Abstract
Purpose :
Macular Thickness Analysis (MTA) is a widely used tool for diagnosing and monitoring patients with ocular pathologies. The robustness of MTA is directly connected to the quality of the optical coherence tomography (OCT) system used to image the eye, which can be limited in low-cost devices. In this study we statistically compare the performance of MTA between a commercial OCT device and a low-cost OCT prototype.
Methods :
A low-cost OCT prototype system (ZEISS, Dublin, CA) and a CIRRUSTM HD-OCT 5000 (ZEISS, Dublin, CA) were used to image 70 eyes with a range of ocular pathologies, including age-related macular degeneration (AMD).
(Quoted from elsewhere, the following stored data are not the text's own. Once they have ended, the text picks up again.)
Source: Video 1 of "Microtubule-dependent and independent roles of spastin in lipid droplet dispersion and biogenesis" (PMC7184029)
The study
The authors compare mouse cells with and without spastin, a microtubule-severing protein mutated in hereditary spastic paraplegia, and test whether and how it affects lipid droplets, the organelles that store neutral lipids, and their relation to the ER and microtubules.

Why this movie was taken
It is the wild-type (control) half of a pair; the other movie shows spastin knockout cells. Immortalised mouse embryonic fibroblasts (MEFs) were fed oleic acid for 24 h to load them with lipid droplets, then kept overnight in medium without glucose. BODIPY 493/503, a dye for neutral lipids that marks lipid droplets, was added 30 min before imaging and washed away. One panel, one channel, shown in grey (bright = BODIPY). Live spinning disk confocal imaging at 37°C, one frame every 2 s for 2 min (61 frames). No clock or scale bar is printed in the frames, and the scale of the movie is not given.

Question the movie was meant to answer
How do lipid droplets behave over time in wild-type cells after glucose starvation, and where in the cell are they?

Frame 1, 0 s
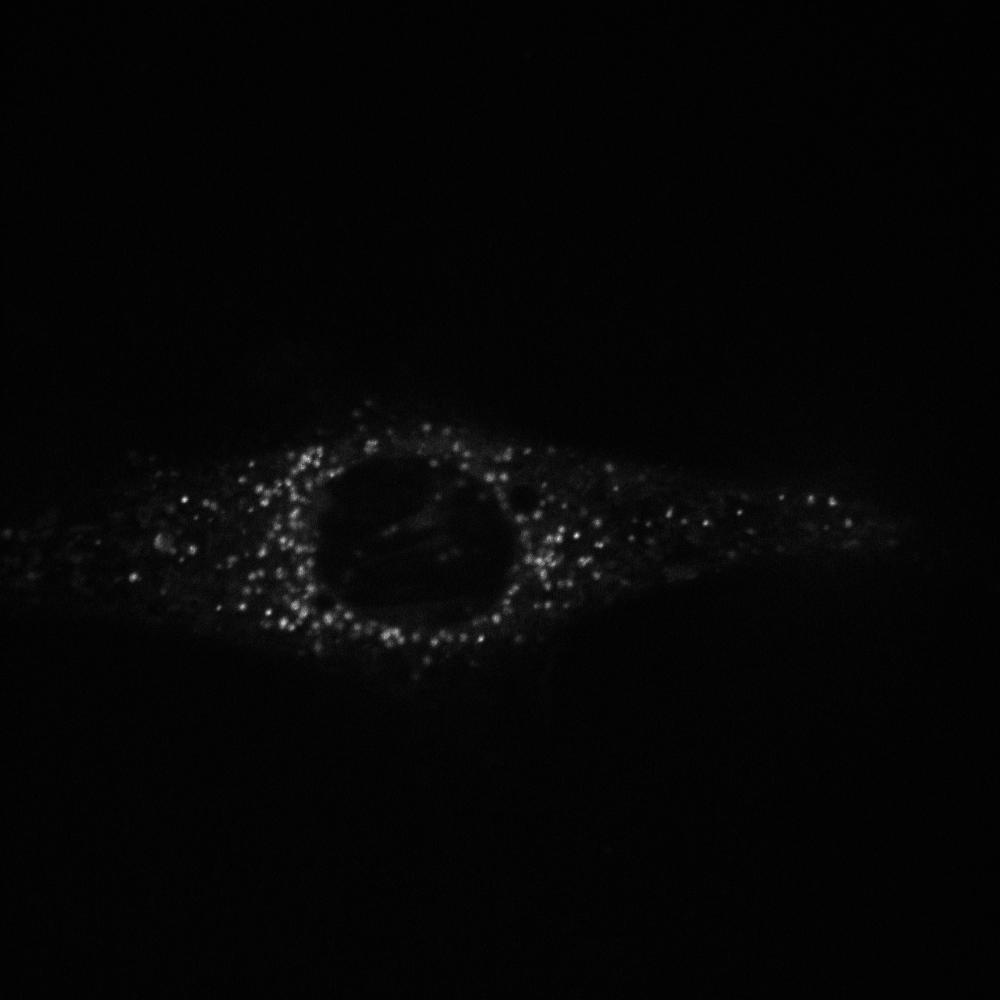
This spindle-shaped fibroblast stores oleic acid as triglyceride in lipid droplets, each a neutral-lipid core within a phospholipid monolayer. Droplets form at the ER and often stay tied to it, while kinesin and dynein can carry them along microtubules. When glucose is missing, cells can release fatty acids from this store for mitochondria to burn; in other starved cells, droplets spread along microtubules, which is thought to bring them closer to mitochondria. Spastin could act on both sides of this system, because it severs microtubules and its longer M1 form inserts into ER and droplet membranes. This wild-type cell provides the baseline for how droplets are placed and moved when spastin is present.

After overnight starvation the cell still holds a large store, split into many small BODIPY-positive droplets. They are densest in a collar around the unlabelled nucleus, some touching in small clusters, but others lie singly along both tapering arms, so the store is perinuclear yet partly dispersed. The faint cytoplasmic haze is probably dye in ER and other membranes, and the weak streaks over the nucleus may be nuclear-envelope folds. One frame cannot tell whether the outlying droplets are travelling, tethered or made locally.

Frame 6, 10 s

On each case the resulting OCT volumes were segmented to delineate the inner limiting membrane (ILM) and the retinal pigment epithelium (RPE). The prototype segmentation was used to generate macular thickness maps with 512x512 pixels over an area of 5.78mmx5.78mm. The two maps were registered to each other and the ETDRS grid was centered using the foveal location, manually selected on the CIRRUS scan (Figure 1). The ETDRS grid consists of three concentric circles with radii of 0.5, 1.5 and 2.89mm. A linear regression and Bland-Altman analysis were used to compare the two groups. The coefficient of determination (R2), slope and intercept of the regression analysis, mean difference and 95% limits are reported for each of the 9 sectors of the ETDRS grid.
Results :
A total of 70 eyes from 43 patients were imaged during this study. Table 1 shows the statistical comparison between OCT systems for each sector of the ETDRS grid. The low-cost OCT prototype measured macular thickness slightly higher than the CIRRUS, with mean differences ranging between 4 and 7 microns depending on the retinal sector. R2 values varied between 0.90 and 0.98.
Conclusions :
This study demonstrates the ability of our low-cost OCT prototype to accurately measure macular thickness with similar performance to that of a commercial OCT system. The small differences in thickness measurements are likely not clinically significant and could be compensated. This technology could be useful for monitoring patients with chronic diseases in a cost-efficient way.
This is a 2021 ARVO Annual Meeting abstract.